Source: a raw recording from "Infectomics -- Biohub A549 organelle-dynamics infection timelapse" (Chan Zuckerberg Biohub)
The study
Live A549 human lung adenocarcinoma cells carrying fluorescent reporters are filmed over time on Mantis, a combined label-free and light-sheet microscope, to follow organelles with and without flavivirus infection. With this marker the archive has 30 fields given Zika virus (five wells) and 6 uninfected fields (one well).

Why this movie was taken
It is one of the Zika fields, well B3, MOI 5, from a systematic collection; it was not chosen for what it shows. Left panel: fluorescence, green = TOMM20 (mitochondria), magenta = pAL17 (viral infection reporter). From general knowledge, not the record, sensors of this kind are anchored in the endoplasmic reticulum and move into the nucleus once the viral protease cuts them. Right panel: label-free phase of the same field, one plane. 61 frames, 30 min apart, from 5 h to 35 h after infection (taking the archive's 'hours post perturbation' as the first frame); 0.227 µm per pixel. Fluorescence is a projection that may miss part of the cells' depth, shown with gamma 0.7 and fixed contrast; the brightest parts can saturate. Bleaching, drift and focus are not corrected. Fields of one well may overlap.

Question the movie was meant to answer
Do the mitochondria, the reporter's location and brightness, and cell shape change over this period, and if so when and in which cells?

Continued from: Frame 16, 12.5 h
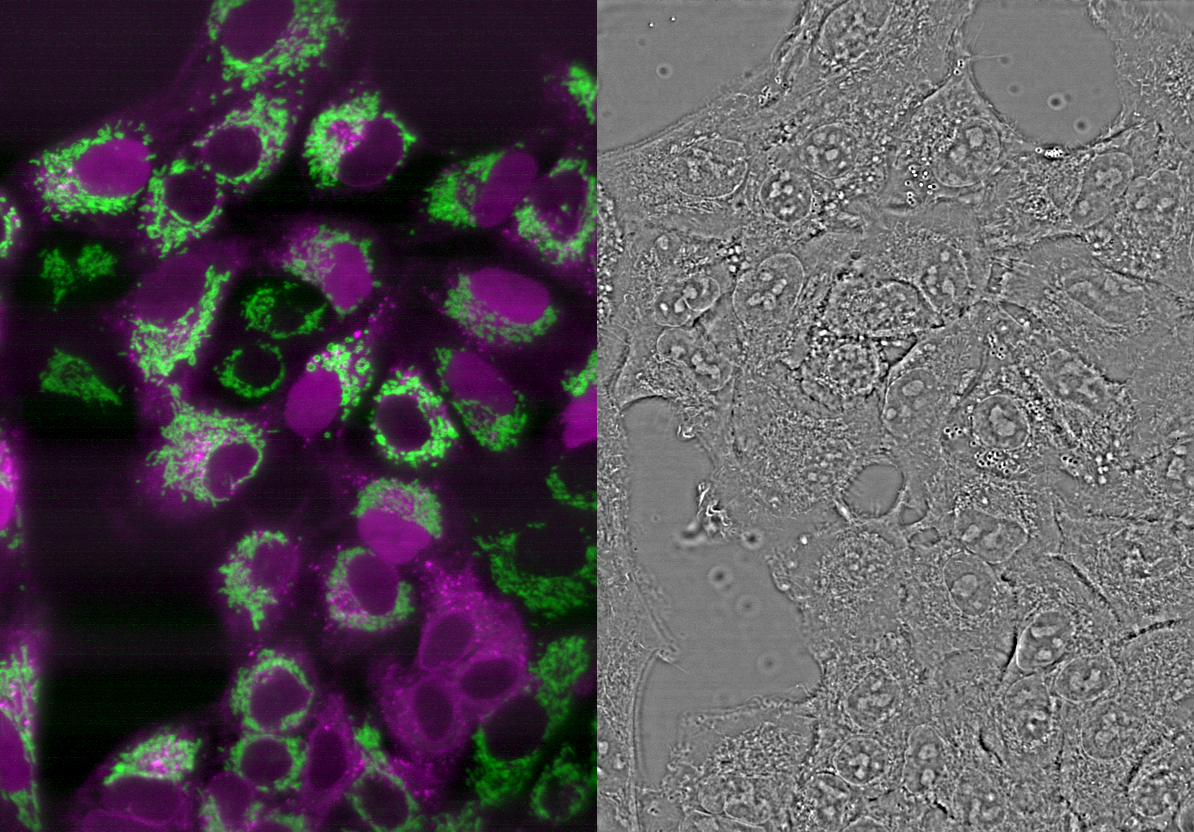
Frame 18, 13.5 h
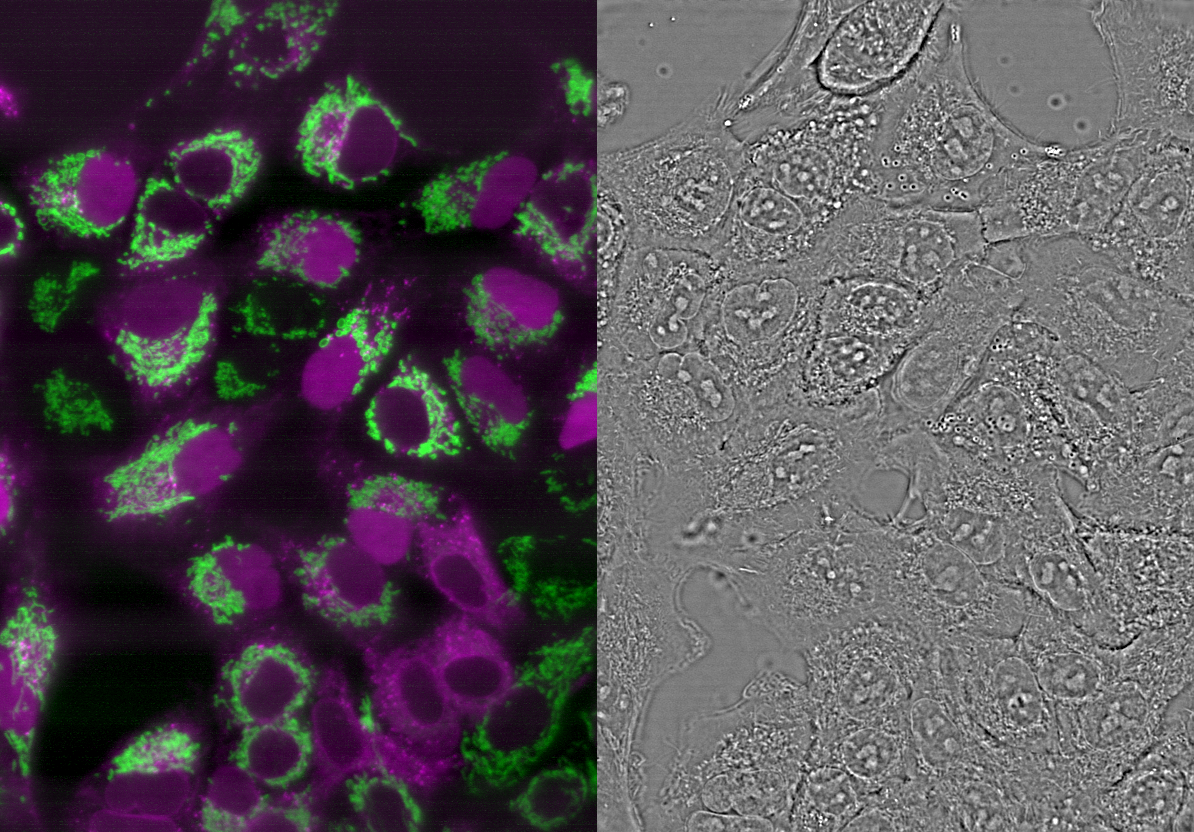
Nuclear reporter is now clearly separated in a subset of cells. Several upper and central nuclei have reached about twice the pAL17 level of their own mitochondria-rich cytoplasm, whereas in uninfected fields at this time the typical nucleus holds about 0.6 of its cytoplasm. Ongoing cleavage is the best explanation. The crowded lower group and the vacuolated cell remain below 1, so the response differs from cell to cell.

The two pAL17-positive daughters beside the gap are refilling their nuclei, from 0.6-0.9 at 12.5 h to 1.4-1.6 by 13.5 h, as they flatten and gather mitochondria on one side. Their parent already had a strongly labelled nucleus, so this is probably re-import of a soluble, already cut pool rather than new cleavage. One daughter's nucleus is no longer smooth: by 13.0 h it has scalloped lobes, within an hour of reforming, which suggests abnormal nuclear reassembly or early mechanical deformation.

The pAL17-positive cell at the upper free edge is probably entering mitosis. Its nucleus is still distinct at 13.0 h; 30 min later the cell has thickened and contracted, nuclear pAL17 has fallen, and short, scattered mitochondria invade its space. The gap shrinks as bordering cells spread into it.

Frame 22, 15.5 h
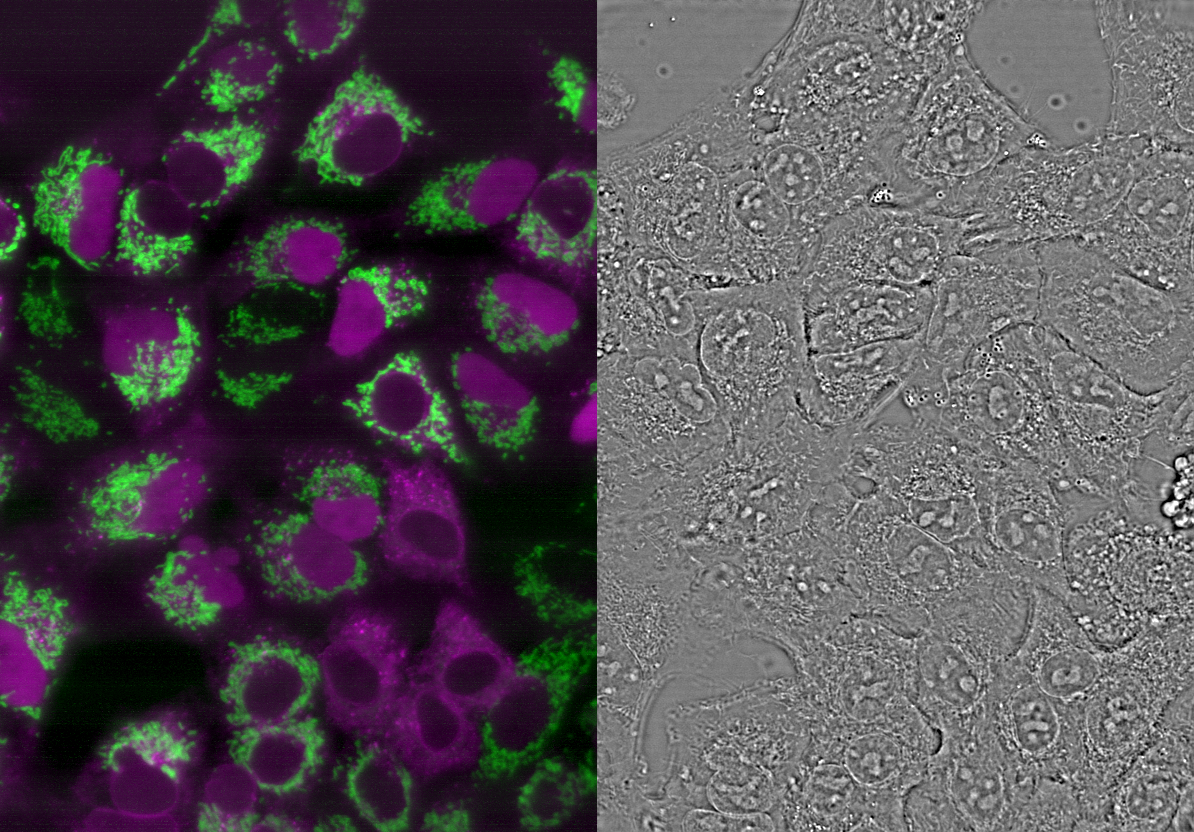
The pAL17-positive cell at the upper free edge did divide. Phase shows two separating daughters by 14.0 h, which flatten over the next hour. By 15.5 h TOMM20-marked mitochondria surround each nucleus, and the tracked nucleus is slightly brighter than its cytoplasm (about 1.3, from 1.15 at 14.0 h), so these daughters refill too, but slowly. The small central gap has nearly closed.

The nuclear shift deepens in the affected subset: one central pair member goes from about 1.0 to 1.7 since 13.5 h, and the cell above the formerly tapered one to nearly 4 as its cytoplasm empties. Lower-group nuclei stay darker than their cytoplasm, so cleavage looks advanced in some cells and undetected in others.

In the formerly tapered cell, rings regather beside the strongly pAL17-labelled nucleus, which goes from oval to angular by 15.5 h, probably under pressure from neighbours or cytoskeletal pulling. The daughter nucleus that reformed lobed after the 12.0 h division now carries more rounded lobes at its margin. Zika infection can yield multilobed nuclei through faulty mitosis in neural progenitors (PMC9093132), but lobing alone is not specific.

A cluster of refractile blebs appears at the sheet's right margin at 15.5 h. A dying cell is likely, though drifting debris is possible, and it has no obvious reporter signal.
※
• _About this task_:
Could you return every line from the entries above in which the string "sheet" occurs?

• _Response to this task_:
Live A549 human lung adenocarcinoma cells carrying fluorescent reporters are filmed over time on Mantis, a combined label-free and light-sheet microscope, to follow organelles with and without flavivirus infection. With this marker the archive has 30 fields given Zika virus (five wells) and 6 uninfected fields (one well).
A cluster of refractile blebs appears at the sheet's right margin at 15.5 h. A dying cell is likely, though drifting debris is possible, and it has no obvious reporter signal.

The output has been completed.